§ Exercise goal:
Go through the following data and transcribe exactly the stretch of lines from the one holding "Does sensor fluorescence" to the one holding "Continued from: Frame 240, 12.28 s", both included.

§ Records contained in a dataset:
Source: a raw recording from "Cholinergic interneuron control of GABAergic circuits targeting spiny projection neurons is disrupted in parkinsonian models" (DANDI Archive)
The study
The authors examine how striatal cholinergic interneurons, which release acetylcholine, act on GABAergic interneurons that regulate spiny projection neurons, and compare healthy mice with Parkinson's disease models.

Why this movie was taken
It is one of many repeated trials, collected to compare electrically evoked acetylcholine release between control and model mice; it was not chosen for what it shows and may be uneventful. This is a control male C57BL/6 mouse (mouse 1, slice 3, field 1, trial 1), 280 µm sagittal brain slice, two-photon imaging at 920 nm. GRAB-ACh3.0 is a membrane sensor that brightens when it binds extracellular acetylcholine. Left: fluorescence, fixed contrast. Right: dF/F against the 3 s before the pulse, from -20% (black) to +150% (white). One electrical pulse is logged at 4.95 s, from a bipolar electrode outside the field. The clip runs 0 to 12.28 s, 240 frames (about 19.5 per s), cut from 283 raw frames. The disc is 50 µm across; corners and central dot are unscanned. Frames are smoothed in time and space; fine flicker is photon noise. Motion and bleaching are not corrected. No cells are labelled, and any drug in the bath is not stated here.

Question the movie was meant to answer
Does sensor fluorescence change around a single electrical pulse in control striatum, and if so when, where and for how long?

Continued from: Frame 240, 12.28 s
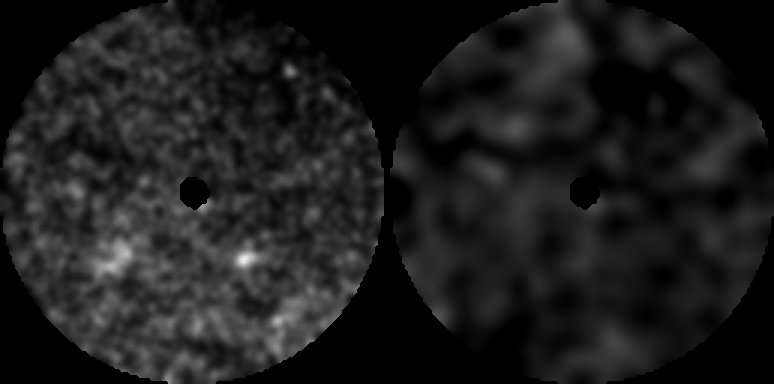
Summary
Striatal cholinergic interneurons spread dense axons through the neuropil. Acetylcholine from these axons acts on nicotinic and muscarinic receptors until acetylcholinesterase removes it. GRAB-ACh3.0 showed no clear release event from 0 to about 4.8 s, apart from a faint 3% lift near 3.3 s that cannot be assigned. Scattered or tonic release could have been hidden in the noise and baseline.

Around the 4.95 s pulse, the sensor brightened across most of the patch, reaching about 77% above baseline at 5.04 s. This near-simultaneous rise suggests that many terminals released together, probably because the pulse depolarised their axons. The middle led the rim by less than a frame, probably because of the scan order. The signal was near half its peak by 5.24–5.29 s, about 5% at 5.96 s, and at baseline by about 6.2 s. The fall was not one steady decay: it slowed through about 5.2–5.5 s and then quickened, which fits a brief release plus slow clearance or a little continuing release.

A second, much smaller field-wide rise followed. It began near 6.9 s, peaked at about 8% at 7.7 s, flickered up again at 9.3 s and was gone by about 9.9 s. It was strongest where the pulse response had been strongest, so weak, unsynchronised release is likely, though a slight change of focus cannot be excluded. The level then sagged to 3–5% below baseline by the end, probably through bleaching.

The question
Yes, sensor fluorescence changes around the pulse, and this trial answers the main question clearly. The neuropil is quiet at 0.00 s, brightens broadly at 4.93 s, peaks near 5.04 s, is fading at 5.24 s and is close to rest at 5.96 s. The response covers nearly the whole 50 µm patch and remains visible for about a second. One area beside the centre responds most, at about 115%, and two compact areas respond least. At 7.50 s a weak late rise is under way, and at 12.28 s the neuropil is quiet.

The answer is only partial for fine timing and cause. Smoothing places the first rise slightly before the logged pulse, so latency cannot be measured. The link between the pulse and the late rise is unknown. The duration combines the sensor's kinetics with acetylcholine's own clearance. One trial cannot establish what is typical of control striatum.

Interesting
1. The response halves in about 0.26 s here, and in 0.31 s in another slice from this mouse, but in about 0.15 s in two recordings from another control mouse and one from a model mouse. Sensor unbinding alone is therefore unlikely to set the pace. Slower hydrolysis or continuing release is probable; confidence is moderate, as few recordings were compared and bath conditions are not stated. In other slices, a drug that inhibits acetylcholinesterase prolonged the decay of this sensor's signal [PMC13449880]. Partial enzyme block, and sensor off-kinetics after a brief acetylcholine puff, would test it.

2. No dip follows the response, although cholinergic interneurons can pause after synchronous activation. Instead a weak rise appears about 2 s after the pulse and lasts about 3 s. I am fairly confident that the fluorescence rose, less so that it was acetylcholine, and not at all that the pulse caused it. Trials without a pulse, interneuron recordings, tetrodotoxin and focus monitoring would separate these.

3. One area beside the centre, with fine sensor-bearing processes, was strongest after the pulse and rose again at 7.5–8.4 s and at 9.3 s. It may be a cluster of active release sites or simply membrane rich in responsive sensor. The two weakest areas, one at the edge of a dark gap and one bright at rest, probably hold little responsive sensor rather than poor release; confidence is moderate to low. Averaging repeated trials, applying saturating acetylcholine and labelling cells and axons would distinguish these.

§ Worked solution:
Does sensor fluorescence change around a single electrical pulse in control striatum, and if so when, where and for how long?

Continued from: Frame 240, 12.28 s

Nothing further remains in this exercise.